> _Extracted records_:
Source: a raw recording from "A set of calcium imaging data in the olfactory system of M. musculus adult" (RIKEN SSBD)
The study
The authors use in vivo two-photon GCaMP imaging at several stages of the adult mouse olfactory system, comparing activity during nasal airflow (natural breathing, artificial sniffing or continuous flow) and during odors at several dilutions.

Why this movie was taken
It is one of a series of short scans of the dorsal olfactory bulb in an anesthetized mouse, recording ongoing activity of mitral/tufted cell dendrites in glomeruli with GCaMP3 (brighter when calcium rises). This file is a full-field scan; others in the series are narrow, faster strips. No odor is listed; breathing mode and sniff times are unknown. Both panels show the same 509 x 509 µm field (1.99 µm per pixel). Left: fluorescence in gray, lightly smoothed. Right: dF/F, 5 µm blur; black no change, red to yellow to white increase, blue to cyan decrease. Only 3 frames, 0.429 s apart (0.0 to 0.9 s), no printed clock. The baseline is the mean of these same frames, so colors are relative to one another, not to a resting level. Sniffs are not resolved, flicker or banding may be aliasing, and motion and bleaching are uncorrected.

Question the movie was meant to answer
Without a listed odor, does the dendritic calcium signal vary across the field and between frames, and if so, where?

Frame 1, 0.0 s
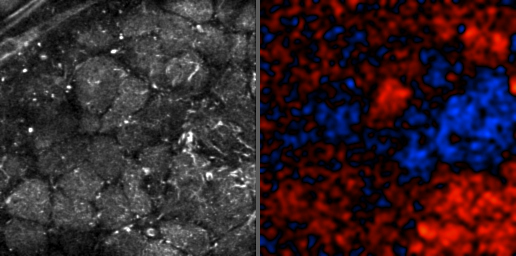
The dendritic tufts of mitral and tufted cells fill the glomeruli, seen here as rounded domains tens of micrometers to about 100 µm across. Darker seams between them probably hold unlabelled juxtaglomerular cells and glia. Each glomerulus normally collects axons from sensory neurons expressing one odorant receptor. Their glutamate depolarizes the tufts, calcium enters and GCaMP3 brightens, while local inhibitory neurons restrain the response. Sensory neurons also respond mechanically to airflow, so breathing without odor can drive the bulb [PMC5179112]. This scan asks whether ongoing calcium differs among glomeruli with no odor listed.

The tufts are already unevenly active relative to their own three-frame mean. One compact glomerulus, the smaller of a touching pair, is above its mean, while a broad neighboring territory rich in bright dendritic processes is below its own. Glomeruli on both sides of that territory, scanned before and after it, are high. Because the compact glomerulus and the low territory share scan lines, row timing alone cannot explain their opposite signs; sniff-coupled input arriving at different phases, or local inhibition, could. The broad zones are different: the late high group is read nearly 0.2 s after the low territory. Companion strips from this dataset show a steady rhythm near 2.8 Hz, probably breathing, and 0.2 s is about half of such a cycle, so one shared rhythm could paint both signs. Static brightness mainly reflects indicator content and resting calcium, and one frame cannot show whether any tuft is rising or falling.

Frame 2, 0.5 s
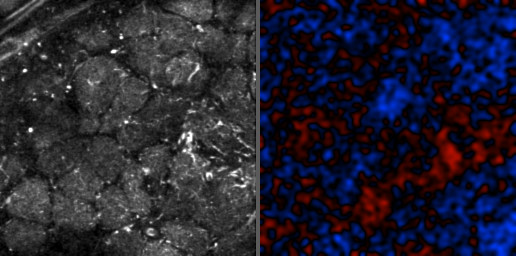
Glomeruli switch between higher and lower calcium within one frame interval. Calcium falls in the mitral/tufted tufts of the compact glomerulus, which goes from above to below its mean and dims by more than a tenth, while its larger partner on the same scan lines stays flat. The high groups on both sides of the low territory fall too. Most of the low territory rises to about its mean, although its earliest-scanned glomerulus stays slightly below. The strip beside the brightest dendritic processes climbs well above its own mean, and so does a separate glomerulus on later lines that had been near its mean.

Glomerular outlines stay in register, so gross movement cannot explain the swap, although a small focus shift could add signal near those bright processes. Opposite changes on shared scan lines also argue against a uniform brightness change or bleaching. Probably sensory input or local inhibition reaches the compact glomerulus and the territory at different sniff phases, with falling calcium reflecting extrusion and GCaMP3 decay once excitation wanes. If these tufts follow the roughly 2.8 Hz rhythm of the companion strips, little more than one cycle passes between frames, and each frame samples it at a slightly later phase. "Below mean" need not mean below rest or inhibited, because the baseline includes the earlier high frame.

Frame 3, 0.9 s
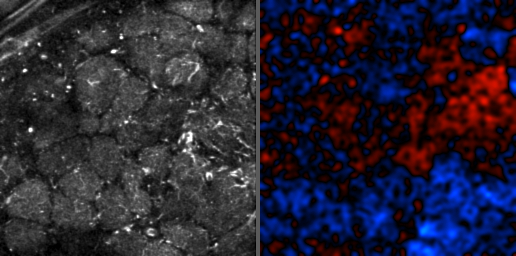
Calcium keeps rising in mitral/tufted tufts across most of the initially low territory, which now sits clearly above its mean. The rise is largest in an early-scanned glomerulus beyond the bright processes, which had lagged and is now about a tenth brighter. The strip beside the brightest processes has instead passed its peak and falls back to about its mean or below, as does the separate glomerulus that was raised at 0.5 s. The late-scanned opposite group, high at first, mostly falls further below its mean, while the early-scanned one stays low. The compact glomerulus remains below its mean with no clear second rise.

The border between high and low partly follows glomerular outlines: one glomerulus stays high while its immediate neighbor, which had been partly raised at 0.5 s, drops below. The split persists on the scan lines they share, which favors separate input or local inhibition per glomerulus. Elsewhere, the decline spans many late-scanned glomeruli, and one breathing-like rhythm read at different moments down the field could produce those broad zones.

Bleaching cannot explain the rise, but slow focus drift could add to it. Ongoing calcium therefore appears to vary by glomerulus with no odor listed, probably driven by airflow or spontaneous activity, but three samples cannot establish a rhythm.

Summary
Mitral and tufted cells send apical tufts into glomeruli, where each normally receives sensory axons tuned to one odorant receptor. Glutamate from those axons depolarizes the tufts and calcium enters, while local interneurons limit the response. GCaMP3 reports the slow calcium outcome rather than individual spikes.

At 0.0 s, a compact glomerulus and several glomeruli on two sides of a broad territory were above their own three-frame means, while that territory was below. By 0.5 s the compact glomerulus had fallen below its mean and most of the territory had risen to about its mean, with an early peak beside the brightest processes. By 0.9 s most of the territory was clearly high, that early-peaking strip had fallen back, most of the group on its late-scanned side was lower still, and the compact glomerulus remained slightly low. Glomerular outlines stayed in place throughout. Two explanations probably combine. Between tufts on the same scan lines, input at different breathing phases, shaped by local inhibition, is likely. Between the broad zones, a single rhythm read at different moments down the field could be enough: companion strips beat near 2.8 Hz, and the zones are read about half such a cycle apart. The three-frame baseline forces every early high to be balanced by later lows, so it cannot reveal true rest, excitation or inhibition.

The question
Partly. The signal varies across the field and between frames with no odor listed. The clearest places are the compact glomerulus (high at 0.0 s, low at 0.5 s), the broad territory around the bright processes (low at 0.0 s, mostly high at 0.9 s) and the late-scanned group next to it (high at 0.0 s, low at 0.9 s). Opposite signs on shared lines, with some borders following glomeruli, show local differences that neither uniform bleaching nor row timing explains. The broad early-to-late bands are weaker evidence of spatial difference, because row timing could create much of them. Weak speckle elsewhere is probably noise. Three frames cannot establish rhythm, link changes to sniffs, or exclude focus drift in the broad zones.

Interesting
1. Touching glomeruli behave differently: the compact one swings strongly while its larger partner, on the same lines, stays within about 1% of its mean. Their receptor inputs probably differ in airflow sensitivity. Confidence is high for the difference, low for its cause. Fast strip scans across both, with recorded breathing and then naris closure, would test it.

2. Several neighboring glomeruli rise together across the broad territory, and a weaker patch near the touching pair also goes from low to high. Shared sniff phase or interglomerular inhibition could group them, but so could being read at similar moments of a common rhythm. Confidence is low, because focus drift or blood-volume changes could also mimic it. Repeating the scan with the field rotated by 90 degrees would separate row timing from anatomy; a calcium-insensitive second fluorophore and then local GABA-receptor block would test the rest.

3. Bright processes are not uniformly steady. Within the territory and the late-scanned group they change by about as large a fraction as the dim tufts around them, whereas a band of bright processes between those zones hardly changes. Only their brightest cores look constant everywhere, where the display is near its ceiling. Live labelled dendrites sharing their glomerulus's calcium would explain the changing ones, although focus drift could too; autofluorescence or high resting calcium could explain the steady ones. Confidence is moderate for the appearance, low for the cause. Spectral imaging, z-stacks and odor stimulation would show which structures are labelled, healthy dendrites.

> _WHAT TO DO_:
Report, for the data above, every line in which the string "system" appears.

> _OUTPUT FOR THIS EXERCISE_:
Source: a raw recording from "A set of calcium imaging data in the olfactory system of M. musculus adult" (RIKEN SSBD)
The authors use in vivo two-photon GCaMP imaging at several stages of the adult mouse olfactory system, comparing activity during nasal airflow (natural breathing, artificial sniffing or continuous flow) and during odors at several dilutions.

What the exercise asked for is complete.